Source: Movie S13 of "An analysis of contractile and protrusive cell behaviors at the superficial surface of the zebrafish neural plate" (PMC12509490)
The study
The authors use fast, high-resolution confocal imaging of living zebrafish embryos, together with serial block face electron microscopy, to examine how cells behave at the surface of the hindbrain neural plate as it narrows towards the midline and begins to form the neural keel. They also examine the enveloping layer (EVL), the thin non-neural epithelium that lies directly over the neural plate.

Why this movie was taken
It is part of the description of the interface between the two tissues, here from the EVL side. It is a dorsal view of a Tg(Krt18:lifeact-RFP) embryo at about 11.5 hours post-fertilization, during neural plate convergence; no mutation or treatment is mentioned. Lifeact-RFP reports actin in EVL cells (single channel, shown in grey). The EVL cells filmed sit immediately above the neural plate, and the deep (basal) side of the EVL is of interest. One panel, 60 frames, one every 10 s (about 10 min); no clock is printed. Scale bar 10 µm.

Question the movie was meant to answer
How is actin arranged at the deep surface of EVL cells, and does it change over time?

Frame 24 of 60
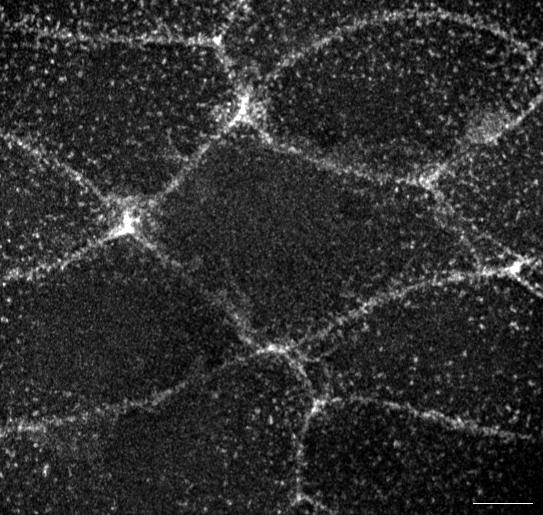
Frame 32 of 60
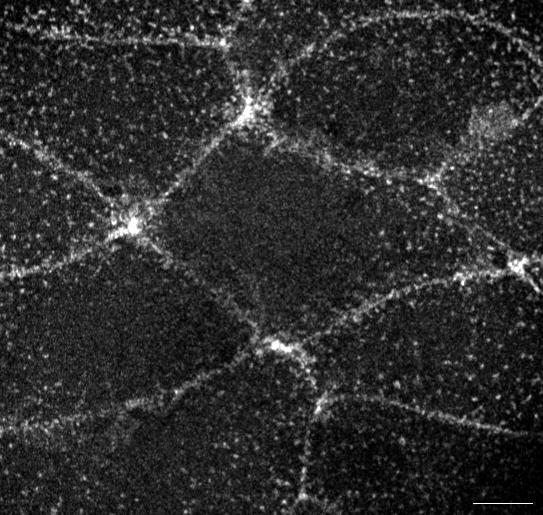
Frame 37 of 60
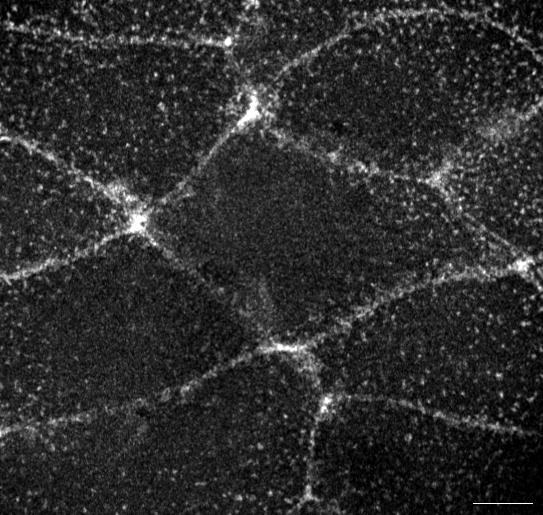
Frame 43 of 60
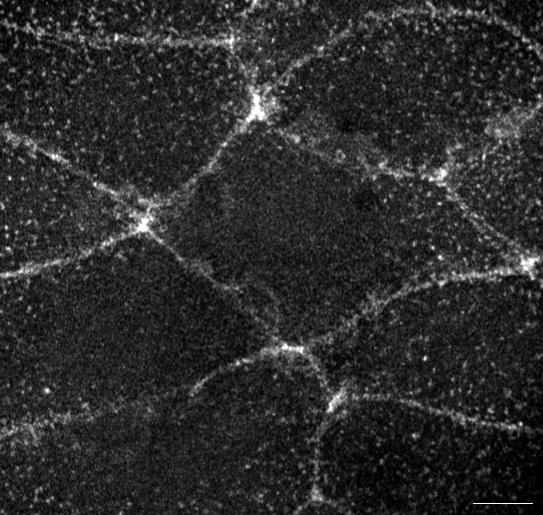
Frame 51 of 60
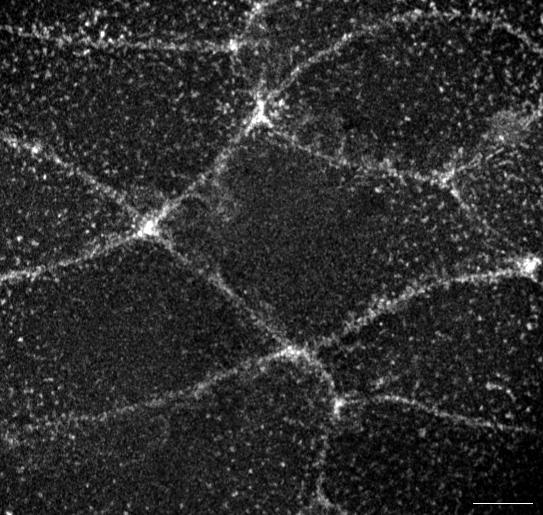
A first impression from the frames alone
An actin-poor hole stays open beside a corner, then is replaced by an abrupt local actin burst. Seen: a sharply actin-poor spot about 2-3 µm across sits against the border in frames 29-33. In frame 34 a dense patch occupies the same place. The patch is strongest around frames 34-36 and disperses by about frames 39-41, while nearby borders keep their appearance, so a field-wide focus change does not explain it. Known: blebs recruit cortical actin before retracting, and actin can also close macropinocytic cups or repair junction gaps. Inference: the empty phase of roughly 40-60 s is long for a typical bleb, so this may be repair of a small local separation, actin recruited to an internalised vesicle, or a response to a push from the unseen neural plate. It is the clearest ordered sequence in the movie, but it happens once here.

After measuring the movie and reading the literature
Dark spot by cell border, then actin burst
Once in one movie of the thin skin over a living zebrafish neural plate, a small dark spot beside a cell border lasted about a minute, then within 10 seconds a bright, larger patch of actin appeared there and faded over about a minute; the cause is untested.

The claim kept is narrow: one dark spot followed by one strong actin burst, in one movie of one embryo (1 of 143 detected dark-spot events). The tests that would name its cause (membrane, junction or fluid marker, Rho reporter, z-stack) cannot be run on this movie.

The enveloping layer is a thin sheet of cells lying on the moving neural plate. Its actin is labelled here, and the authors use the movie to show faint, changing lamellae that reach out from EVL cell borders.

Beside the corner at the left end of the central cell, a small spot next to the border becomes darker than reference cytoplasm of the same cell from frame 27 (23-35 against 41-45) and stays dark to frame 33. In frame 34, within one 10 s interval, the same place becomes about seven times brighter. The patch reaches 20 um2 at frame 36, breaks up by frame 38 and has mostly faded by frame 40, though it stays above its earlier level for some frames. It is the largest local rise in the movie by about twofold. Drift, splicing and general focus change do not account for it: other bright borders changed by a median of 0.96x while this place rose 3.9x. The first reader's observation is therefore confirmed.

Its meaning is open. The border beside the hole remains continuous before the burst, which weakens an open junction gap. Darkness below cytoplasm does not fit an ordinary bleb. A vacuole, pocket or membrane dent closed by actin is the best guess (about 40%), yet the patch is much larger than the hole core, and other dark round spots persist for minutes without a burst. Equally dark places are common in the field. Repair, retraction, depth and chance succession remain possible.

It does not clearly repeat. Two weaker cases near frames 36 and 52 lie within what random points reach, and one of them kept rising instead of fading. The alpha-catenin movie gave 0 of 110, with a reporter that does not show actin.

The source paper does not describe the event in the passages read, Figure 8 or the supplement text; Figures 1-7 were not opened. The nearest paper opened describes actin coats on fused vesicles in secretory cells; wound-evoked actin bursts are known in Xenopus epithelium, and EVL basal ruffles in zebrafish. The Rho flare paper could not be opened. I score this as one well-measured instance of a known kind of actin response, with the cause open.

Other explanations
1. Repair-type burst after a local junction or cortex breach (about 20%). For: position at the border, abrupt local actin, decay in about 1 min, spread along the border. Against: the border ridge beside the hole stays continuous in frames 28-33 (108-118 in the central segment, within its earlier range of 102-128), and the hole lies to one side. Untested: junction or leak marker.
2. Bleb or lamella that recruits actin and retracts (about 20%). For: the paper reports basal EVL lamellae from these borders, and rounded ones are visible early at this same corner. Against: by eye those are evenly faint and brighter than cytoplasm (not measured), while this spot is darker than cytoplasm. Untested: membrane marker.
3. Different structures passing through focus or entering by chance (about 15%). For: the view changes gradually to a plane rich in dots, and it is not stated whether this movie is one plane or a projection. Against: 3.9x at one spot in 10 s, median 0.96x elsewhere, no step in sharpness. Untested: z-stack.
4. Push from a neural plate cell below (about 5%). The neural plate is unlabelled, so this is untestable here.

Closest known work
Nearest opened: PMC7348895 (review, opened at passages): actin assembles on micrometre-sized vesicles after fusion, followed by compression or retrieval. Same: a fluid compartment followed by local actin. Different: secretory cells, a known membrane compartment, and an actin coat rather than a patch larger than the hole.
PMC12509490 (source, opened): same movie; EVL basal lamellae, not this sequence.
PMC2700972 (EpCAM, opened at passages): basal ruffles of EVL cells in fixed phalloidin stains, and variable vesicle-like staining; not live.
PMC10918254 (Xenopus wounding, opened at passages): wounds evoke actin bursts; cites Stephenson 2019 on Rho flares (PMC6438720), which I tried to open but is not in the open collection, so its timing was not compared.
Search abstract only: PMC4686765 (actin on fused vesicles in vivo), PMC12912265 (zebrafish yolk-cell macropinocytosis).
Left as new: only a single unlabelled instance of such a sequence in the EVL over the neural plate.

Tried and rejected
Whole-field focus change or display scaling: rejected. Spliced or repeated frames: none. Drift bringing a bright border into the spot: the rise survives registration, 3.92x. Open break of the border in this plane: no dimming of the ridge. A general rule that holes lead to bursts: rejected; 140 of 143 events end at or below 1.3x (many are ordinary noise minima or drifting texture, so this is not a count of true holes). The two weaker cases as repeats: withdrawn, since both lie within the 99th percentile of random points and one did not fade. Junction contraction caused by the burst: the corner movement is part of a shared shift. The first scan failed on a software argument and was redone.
========================================
▶ [Assigned task]: How many of the lines in these entries hold "deep"? Report only the count.

▶ [Answer section]: 2